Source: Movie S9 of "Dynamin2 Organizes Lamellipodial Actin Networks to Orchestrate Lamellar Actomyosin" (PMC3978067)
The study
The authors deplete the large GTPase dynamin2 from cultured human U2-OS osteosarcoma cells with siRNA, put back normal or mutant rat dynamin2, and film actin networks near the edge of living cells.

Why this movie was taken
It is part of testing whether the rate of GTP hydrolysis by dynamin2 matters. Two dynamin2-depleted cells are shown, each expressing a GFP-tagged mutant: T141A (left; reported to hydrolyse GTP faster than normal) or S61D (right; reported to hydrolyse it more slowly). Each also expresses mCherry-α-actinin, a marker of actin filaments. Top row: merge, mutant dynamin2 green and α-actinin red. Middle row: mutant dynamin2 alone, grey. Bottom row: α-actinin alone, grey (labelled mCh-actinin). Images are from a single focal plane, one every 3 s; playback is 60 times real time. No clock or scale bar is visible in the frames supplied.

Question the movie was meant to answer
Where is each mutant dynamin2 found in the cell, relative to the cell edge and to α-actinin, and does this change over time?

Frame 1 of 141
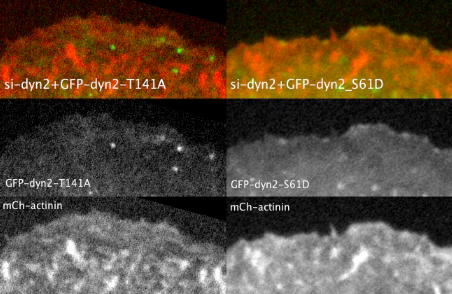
At the edge of a crawling U2-OS cell, branched actin polymerises against the membrane to form a thin lamellipodium. Behind it, in the lamella, filaments are reorganised into bundles and arcs, many anchored at adhesions. α-Actinin crosslinks these filaments, so its signal follows their density and bundling. Dynamin2 assembles into helices that hydrolyse GTP to cut endocytic vesicles free, and in other work it also binds and helps remodel actin. With most endogenous dynamin2 depleted, each cell relies largely on its mutant, so the comparison asks whether hydrolysis rate affects where dynamin2 resides and for how long.

At the start, both cells have a dim α-actinin meshwork reaching the edge and brighter, elongated clusters behind it, probably bundles near adhesions. T141A is mostly faint and diffuse, with a few sharp puncta just behind the margin that do not coincide with the brightest α-actinin; these are probably clathrin-coated pits or other endocytic sites. S61D fills the cytoplasm more strongly, with softer puncta deeper in and a slight enrichment along the bulging margin, where α-actinin is also raised. A small α-actinin-rich spike beside that bulge carries little S61D. Expression level and cell thickness could contribute to this difference, and one frame cannot show turnover.

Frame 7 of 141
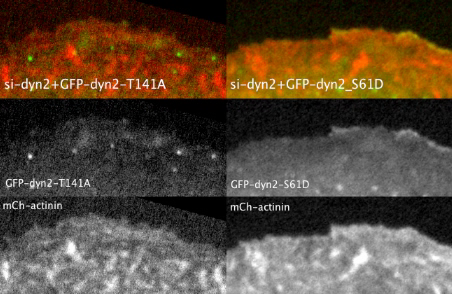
The S61D cell extends its lamellipodium sideways over 18 s: the bulge widens until its shoulder reaches the small spike, which shortens and becomes the bulge's sharp corner. S61D concentrates in thin strips at this shoulder and along the opposite flank, where a small lobe pushes out, while the crest it earlier lined now carries less. The enrichment thus seems to follow active protrusion, probably through binding to new actin or its partners at the membrane. α-Actinin extends into the same regions but more broadly, so local thickness alone is a less likely explanation. Deeper S61D puncta and the main α-actinin bundle persist.

T141A forms no comparable rim, though this cell's edge also advances little. Its puncta turn over: a new one brightens within about 6 s while two earlier ones dim, as expected of dynamin assembling and leaving at endocytic pits. Hazy T141A patches also develop behind the margin, without matching α-actinin clusters; their nature is unclear.

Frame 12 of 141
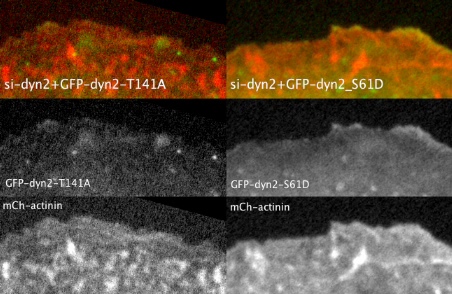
Protrusion in the S61D cell breaks into two zones: the broad bulge becomes two rounded lobes with a shallow dip between them. S61D stays concentrated along the lobes' margins, most strongly on the advancing flank, and is weaker in the dip, which supports its link to local protrusion. α-Actinin instead sharpens into a rib running back from the corner and an oblique band behind the first lobe, neither matched by S61D. New lamellipodial actin is probably being gathered into bundles that this mutant does not follow. Two deep S61D puncta persist and a fainter one appears nearer the edge.

T141A also enriches faintly where a small lobe pushes out, so the mutant with fast hydrolysis can reach a protruding margin too. One T141A punctum beside the brightest α-actinin cluster flares and fades within about 12 s, and another disappears within about 6 s, consistent with brief endocytic recruitment, while one nearer the flank persists. The hazy patches remain, one becoming more compact, so they are longer-lived than these puncta.

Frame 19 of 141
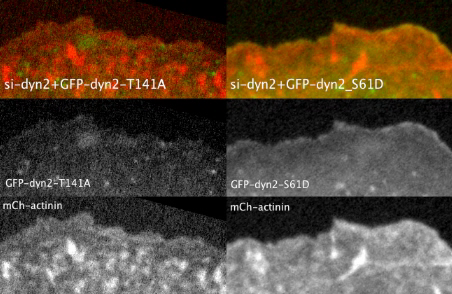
The S61D cell keeps pushing its second lobe outward and rounds its crest over these 21 s, while the dip smooths into a continuous slope from the corner. S61D contracts from a broad band into a thin rim following the advancing crest and flank. Beside the corner, a previously smoother edge ruffles into small lobes; a short S61D strip flares there and weakens within several seconds. Slow hydrolysis therefore does not lock S61D at one site: it probably exchanges as protrusion zones shift. α-Actinin loses its oblique band and gathers beneath the new slope, while its rib and main bundle persist. The deep S61D puncta remain, and another sharpens behind the second lobe.

The T141A cell also pushes out a small lobe, with only weak T141A at its margin. Two sharp puncta near the flank fade, among them the one that had lasted since the start. The hazy patch on that side also breaks up while the other remains, so these patches too differ in lifetime.

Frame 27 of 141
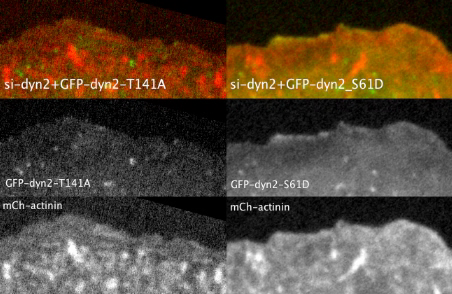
The S61D cell shifts its protrusion to the ruffled margin beside the corner, which pushes out into a flatter shelf over these 24 s. S61D gathers there within the first 9 s, as short segments that largely join into a strip and stay at the front as it advances. The rim on the second lobe's crest and far flank meanwhile weakens. This fits recruitment to whichever membrane is assembling actin, with exchange despite slow hydrolysis. Just behind the shelf S61D is low, whereas α-actinin fills the new lamellipodium, so thickness alone does not explain the strip. The α-actinin rib fades as the corner blunts, but its inner cluster and the main bundle persist. Some deep S61D puncta last throughout; one behind the second lobe fades.

The T141A cell spreads its small lobe into a broader front, leaving faint α-actinin streaks behind it, probably actin being gathered into arcs. T141A lines this front only weakly, and the remaining hazy patch largely disperses. A new bright punctum appears within 9 s and dims but remains, so not every T141A assembly is brief.

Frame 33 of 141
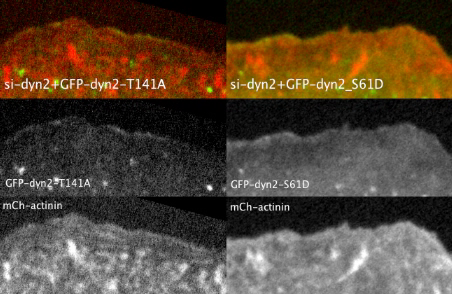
The T141A cell now extends its flank, and T141A becomes a true rim there. The uneven margin beside the broad front fills out into a smoother edge; T141A appears as scattered points at this edge after about 9 s, then joins into a thin, nearly continuous line by 18 s. α-Actinin enters the new lamellipodium without an equally sharp rim, so fast hydrolysis does not prevent recruitment to protruding membrane. A hazy patch behind the flank disperses before the rim strengthens, though no transfer between them can be seen.

Farther back, one T141A punctum appears within about 9 s and becomes very bright, probably a large endocytic assembly, while the older persistent one fades further.

The S61D cell rounds its shelf into a lobe, beside which a shallow dip opens. S61D weakens in that dip and on the old crest, but lines the lobe and its outer flank, again shifting with edge activity. The main α-actinin bundle persists.

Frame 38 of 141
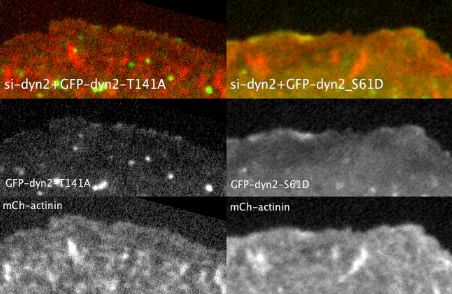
The T141A cell goes through a burst of new assemblies: at least five T141A puncta appear or brighten behind the margin within 15 s, some between consecutive frames. One under the small lobe appears within 6 s and then dims, as another forms at the edge of the brightest α-actinin cluster. A deeper one grows and elongates, perhaps through clustering of neighbouring endocytic sites. Fast hydrolysis therefore still permits rapid, bright assembly. Meanwhile T141A's rim on the flank breaks back into scattered points, so that line was short-lived, while the broad front pushes up into a blunter lobe with only weak T141A.

The S61D cell fills the dip beside its rounded lobe. S61D is faint there at about 9 s and a bright strip by 12 s, as the notch smooths out, again appearing where the edge is advancing. α-Actinin also rises in this strip, so a local ruffle or fold could add to the signal here. S61D at the far lobe's outer corner peaks at about 9 s, then weakens. The deep puncta and main bundle persist.

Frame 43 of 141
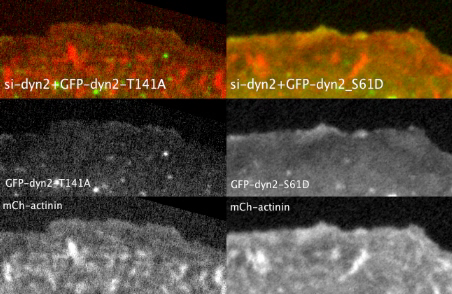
The T141A cell turns over the brightest members of its recent burst within 15 s, while newer puncta keep their total number about level. The very bright deep flank assembly holds for about 6 s, then dims step by step to near background. The elongated one resolves into two spots, of which one remains, supporting a cluster of neighbouring sites. A new punctum appears nearer the edge by about 9 s and brightens while its neighbour fades. This suggests large T141A assemblies can also come apart quickly, probably by disassembly after scission, though vesicles leaving the focal plane would look similar. The flank meanwhile advances as a scalloped shelf filled with diffuse α-actinin, bordered by only a faint, broken T141A rim.

The S61D cell moves its protrusion sideways: the rounded lobe flattens as a small peak rises beside it by 12–15 s. S61D shifts into that peak, with α-actinin gathered broadly behind it, so folding could still contribute. Farther along, an S61D spot appears at the margin within 6 s and widens into a short strip with only modest α-actinin, favouring true local recruitment there.

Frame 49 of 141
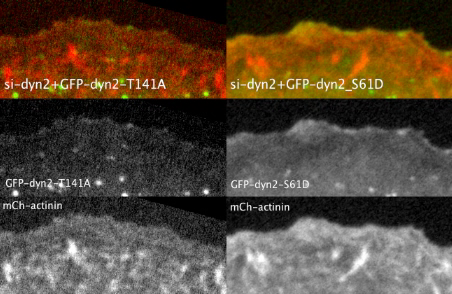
The S61D cell broadens its small peak into a rounded lobe, spreading mainly away from the outer corner of the neighbouring lobe over 18 s. S61D follows as a thin rim along the crest and new shoulder by about 12 s, then becomes more diffuse inside the lobe. α-Actinin fills the lobe broadly, so a thicker ruffle may contribute to that later haze. The neighbouring S61D spot dims as its bump flattens, while a fresh one appears beside that outer corner, the corner meant from here on, in the last 3–6 s without a matching α-actinin cluster. This again favours exchange with local edge activity.

The T141A cell pushes its front into a dome while its flank shelf slopes back. T141A marks the crest only as transient points. Its bright flank punctum dims over about 15 s, consistent with disassembly or vesicle departure. Two puncta brighten deep beneath the front within 6–9 s and remain. The deep flank assembly that had just faded also returns at the same place within about 9 s, so assembly continues away from the protruding edge, partly by reuse of a site.

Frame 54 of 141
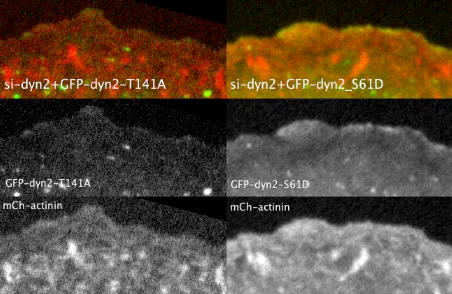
The S61D cell now protrudes on two fronts. Its rounded lobe spreads farther sideways, with S61D first concentrating on the advancing shoulder within 3-6 s and then filling the lobe more broadly, as α-actinin does; a thicker ruffle could add to that later signal. Between the lobe and the corner, the wavy margin pushes out and smooths, and separate S61D spots give way to a thin strip by 12-15 s. α-Actinin fills this shelf without an equally sharp rim, again favouring local recruitment at the advancing membrane. An S61D punctum also emerges behind the quieter margin over 6-9 s, probably a new endocytic site, while deep puncta persist.

The T141A cell narrows its dome into a pointed peak. T141A lines the crest as a short, broken strip for about 9 s, then becomes hazier in the α-actinin-filled tip, so it does follow protrusion, but weakly. Two bright, deeper neighbours lose about a third to a half of their signal together within 3 s and most of it by 6 s, while other puncta hold steady and one nearer the front brightens over 12 s. A shift of focus would have dimmed them all, so these two sites probably share their timing while the rest keep their own.

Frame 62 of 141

:::::

Sift through the material above and copy each line that holds "level".

--- Exercise solution ---
At the start, both cells have a dim α-actinin meshwork reaching the edge and brighter, elongated clusters behind it, probably bundles near adhesions. T141A is mostly faint and diffuse, with a few sharp puncta just behind the margin that do not coincide with the brightest α-actinin; these are probably clathrin-coated pits or other endocytic sites. S61D fills the cytoplasm more strongly, with softer puncta deeper in and a slight enrichment along the bulging margin, where α-actinin is also raised. A small α-actinin-rich spike beside that bulge carries little S61D. Expression level and cell thickness could contribute to this difference, and one frame cannot show turnover.
The T141A cell turns over the brightest members of its recent burst within 15 s, while newer puncta keep their total number about level. The very bright deep flank assembly holds for about 6 s, then dims step by step to near background. The elongated one resolves into two spots, of which one remains, supporting a cluster of neighbouring sites. A new punctum appears nearer the edge by about 9 s and brightens while its neighbour fades. This suggests large T141A assemblies can also come apart quickly, probably by disassembly after scission, though vesicles leaving the focal plane would look similar. The flank meanwhile advances as a scalloped shelf filled with diffuse α-actinin, bordered by only a faint, broken T141A rim.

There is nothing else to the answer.